Chrysothrix citrinella

Scientific classification
- Kingdom: Fungi
- Division: Ascomycota
- Class: Arthoniomycetes
- Order: Arthoniales
- Family: Chrysotrichaceae
- Genus: Chrysothrix
- Species: C. citrinella
- Binomial name: Chrysothrix citrinella Aptroot & M.Cáceres (2017)

= Chrysothrix citrinella =

- Authority: Aptroot & M.Cáceres (2017)

Species of lichen

Chrysothrix citrinella is a species of saxicolous (rock-dwelling) crustose lichen in the family Chrysotrichaceae. It was first described in 2017 by the lichenologists André Aptroot and Marcela Cáceres based on specimens collected from sandstone surfaces in northern Brazil.

==Taxonomy==

Chrysothrix citrinella was formally described from a collection made in October 2016 at Poço Azul ("blue well", a natural swimming hole surrounded by forested areas), Riachão, Maranhão, Brazil. The specific epithet citrinella alludes to its bright citrine-yellow colouration, a characteristic that distinguishes it from related species.

==Description==

The lichen has a crustose thallus composed of small, tightly attached , ranging from 0.05 to 0.6 mm in diameter, bright citrine yellow in colour. The surface of these microsquamules partly breaks down into soredia, which measure about 40–55 μm in diameter, giving the thallus a distinctly powdery appearance.
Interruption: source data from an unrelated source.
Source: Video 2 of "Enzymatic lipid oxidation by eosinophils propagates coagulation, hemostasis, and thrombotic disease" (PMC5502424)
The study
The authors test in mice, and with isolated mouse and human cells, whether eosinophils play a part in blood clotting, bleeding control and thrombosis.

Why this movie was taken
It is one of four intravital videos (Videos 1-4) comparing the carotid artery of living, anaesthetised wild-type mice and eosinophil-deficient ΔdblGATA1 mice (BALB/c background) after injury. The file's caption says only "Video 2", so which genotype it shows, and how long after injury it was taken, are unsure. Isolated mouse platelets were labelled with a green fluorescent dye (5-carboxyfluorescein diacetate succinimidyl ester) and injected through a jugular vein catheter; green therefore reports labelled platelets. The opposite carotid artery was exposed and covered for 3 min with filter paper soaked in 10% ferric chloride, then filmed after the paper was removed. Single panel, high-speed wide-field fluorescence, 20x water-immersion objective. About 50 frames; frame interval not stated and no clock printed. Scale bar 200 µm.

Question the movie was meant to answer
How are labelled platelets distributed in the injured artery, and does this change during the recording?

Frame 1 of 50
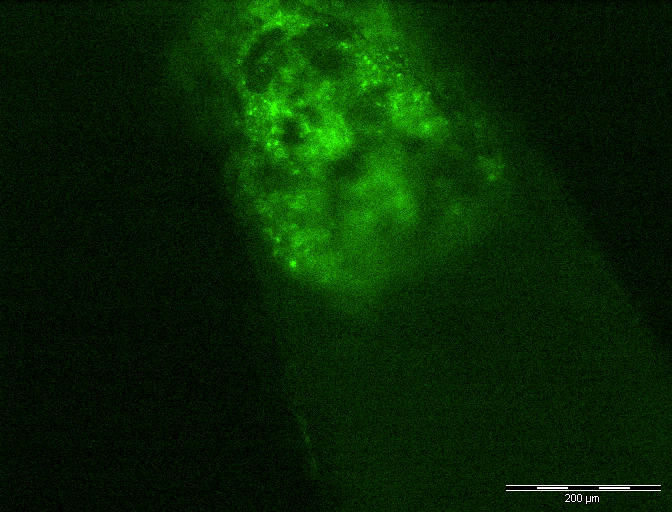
The carotid artery carries fast, high-shear blood, and its intact endothelium normally keeps platelets from sticking. In other work, ferric chloride damages red cells and endothelium, allowing platelets to adhere through von Willebrand factor and exposed collagen. Activated platelets then recruit more platelets through ADP and thromboxane, and bind one another through integrin αIIbβ3 and fibrinogen. Tissue factor drives thrombin formation, which activates more platelets and lays down fibrin. The experiment asks whether eosinophils support this process; this animal's genotype is unknown.

A large thrombus is already established. Labelled platelets form an uneven mass about 300 µm across, filling much of the visible width of one stretch of artery and ending in a rounded margin. Beyond it the artery carries only a faint, even signal, probably from circulating labelled platelets or out-of-focus light, apart from a thin streak along one wall that may be a few adherent platelets. Bright points within the mass are probably single labelled platelets or small clusters; the hazier patches probably lie deeper, out of focus. The dark pockets need not be empty: unlabelled host platelets, trapped red cells and fibrin would all be invisible. One frame cannot show whether blood still passes, which way it flows, or whether the thrombus is growing or stable.

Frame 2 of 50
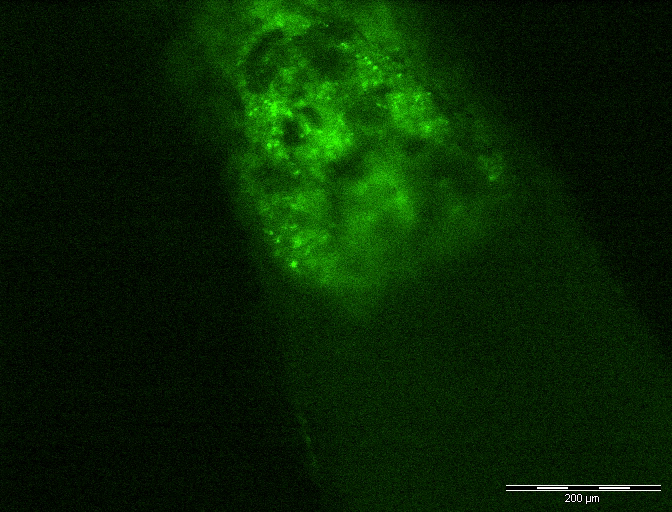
The thrombus holds together over this interval, with no clear gain or loss of labelled platelets. The brightest platelet or small cluster near its rounded end stays in place, as do the larger patches and dark pockets, so these platelets are held firmly enough to withstand whatever flow remains. Bonds through αIIbβ3 and fibrinogen, perhaps reinforced by fibrin, would explain this, but neither is labelled.

Several points along the wall-side edge look crisper and the hazy end of the mass changes slightly in outline. A small focus shift as the artery pulses or the animal breathes explains this better than new platelets arriving, because neighbouring structures keep their arrangement.

The thin streak along the wall beyond the thrombus also persists, which favours something fixed there, possibly adherent platelets, over cells passing in the blood. The rest of that stretch stays faint and even, which still does not show whether blood is flowing.

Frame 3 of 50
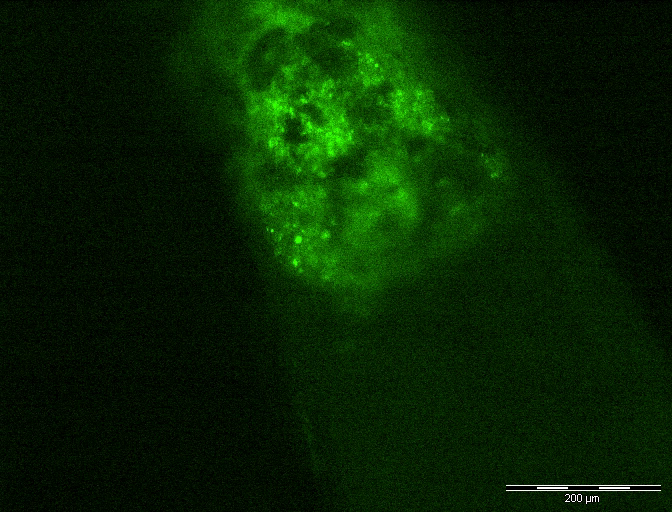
The thrombus stays anchored as a whole, but its surface near the rounded end may be gaining platelets. Close to the wall-side edge, a compact spot about 8 µm across now outshines the previously brightest point, which stays almost in place just beside it, and a second, weaker spot has sharpened nearby. The larger spot is too wide for a single sharply focused mouse platelet (typically 1–2 µm), so it may be a small cluster that has just stuck, or one bright platelet slightly out of focus.

Both spots lie where hazier patches of labelled platelets were already present. Resident clusters moving into focus are therefore at least as likely as new arrivals, especially since points along the upper wall-side edge have blurred meanwhile. Later frames showing the spots persist would support attachment but could not by themselves exclude a lasting focus shift.

The dark pockets and rounded margin keep their positions, with no sign of a fragment breaking away. Any recruitment here is local and has not visibly extended the thrombus along the artery.

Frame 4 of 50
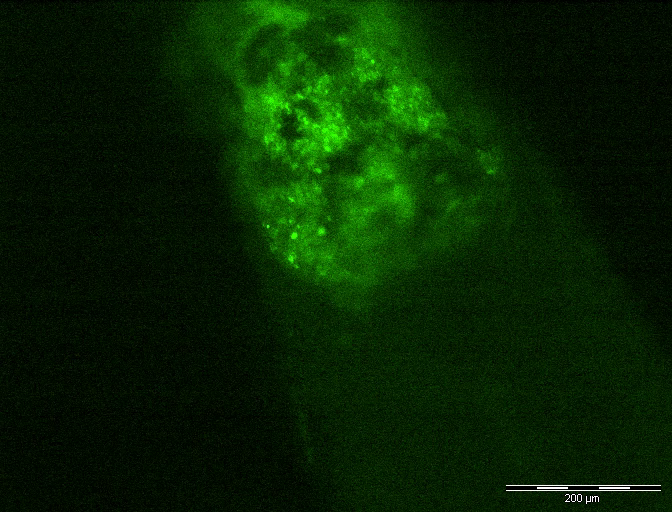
The thrombus moves as one piece with the artery, showing that its platelets are bound firmly to each other and, probably, to the injured wall. The bright spots near the rounded end, the upper platelet patches and the points on the opposite wall all shift by about 7–8 µm in nearly the same direction, keeping their spacing. Pulsation or breathing would carry vessel and clot together like this. Flow pushing a loose clot would instead make it slide past the wall, and a contracting clot would draw its spots closer together.

The 8 µm spot and its weaker neighbour both persist, so neither is a platelet cluster simply passing in the blood. This fits attachment, but a lasting focus change is still possible, as the points on the opposite wall have softened slightly.

Two very faint, elongated patches of label were absent a frame earlier, one beside the clot's margin and one further along the lumen. They may be blurred labelled platelets moving in the blood, but they barely exceed the noise. The rounded margin does not advance relative to the spots behind it, and no gap opens in the clot.

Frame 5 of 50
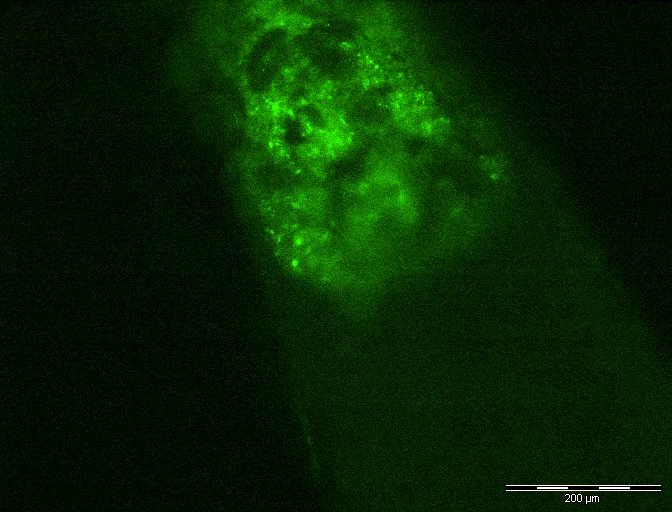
The thrombus again moves with the artery as one body, its platelets still firmly bound together. The dark pockets, the large platelet patches and the points on the opposite wall all shift roughly 8–10 µm the same way and keep their spacing, as pulsation or breathing would produce. Little sign of sliding, compaction or breakup appears.

The 8 µm spot near the rounded end has softened and its weaker neighbour has almost faded, while a cluster closer to the margin has become compact and bright, and points along the upper edge have sharpened. Labelled clusters sharpening and blurring in different places at once, within an unchanged arrangement, fits a tilting or shifting focal plane better than detachment and new adhesion. This weakens frame 3's suggestion that the surface was gaining platelets: those spots were probably resident clusters passing through focus.

The rounded margin has not clearly advanced, and the artery beyond it stays faint, so any real platelet turnover is too small to detect here.

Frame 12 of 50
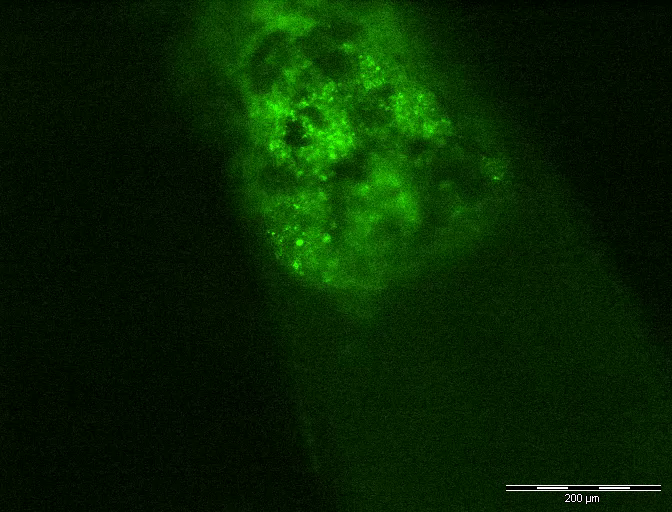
The thrombus neither grows nor breaks up measurably over this interval, and its platelets stay bound through repeated mechanical loading. The 8 µm spot near the rounded end, softened in frame 5, and its weaker neighbour, then almost lost, are bright again at the same places relative to the other clusters. They dim and sharpen repeatedly as the artery moves, so they are resident clusters carried through focus. This settles frame 3's question: their brightening was not evidence of recruitment.

A labelled body about 30–45 µm long did appear beside the rounded margin, on the opposite-wall side, in frame 6. It was absent in frames 5 and 7. Nothing reappears there when the artery returns to a similar position, so it was probably a platelet aggregate moving in the blood and not a fixed part of the clot passing through focus. It may have come from this thrombus, from upstream or from the circulation, and its long axis lies roughly along the clot's edge. The clot shows no matching gap. Some blood is therefore probably moving beside the clot, though one sighting cannot separate flow past it from sloshing or an eddy.

The platelet patches, dark pockets and margin keep their spacing to within about 1 µm, so the clot shows no clear retraction. A network joined through αIIbβ3 and fibrinogen, probably strengthened by fibrin, could tolerate this cycling. The wall streak is fainter but comes and goes with the motion, so it gives no evidence of platelet loss.

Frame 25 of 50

Chemically, C. citrinella contains the compound calycin, identifiable by specific chemical spot tests that produce an orange reaction with potassium hydroxide solution (K+ orange) and para-phenylenediamine (P+ orange). It also has a characteristic dark orange fluorescence under ultraviolet light.

===Similar species===

This species is closely related to Chrysothrix granulosa, Chrysothrix placodioides, and Chrysothrix candelaris, all of which share similar chemistry. However, C. citrinella is distinct due to its microsquamulose thallus that breaks down into regular soredia. Unlike C. granulosa, it is relatively thin and does not easily detach intact from its substrate. It also differs from C. placodioides, which lacks soredia, and from C. candelaris, which lacks a microsquamulose structure.

==Habitat and distribution==

At the time of its original publication, Chrysothrix citrinella was only known from its type locality in Maranhão, Brazil, where it grows on sandstone in Cerrado vegetation. It appears to prefer this specific substrate and is locally abundant at this location.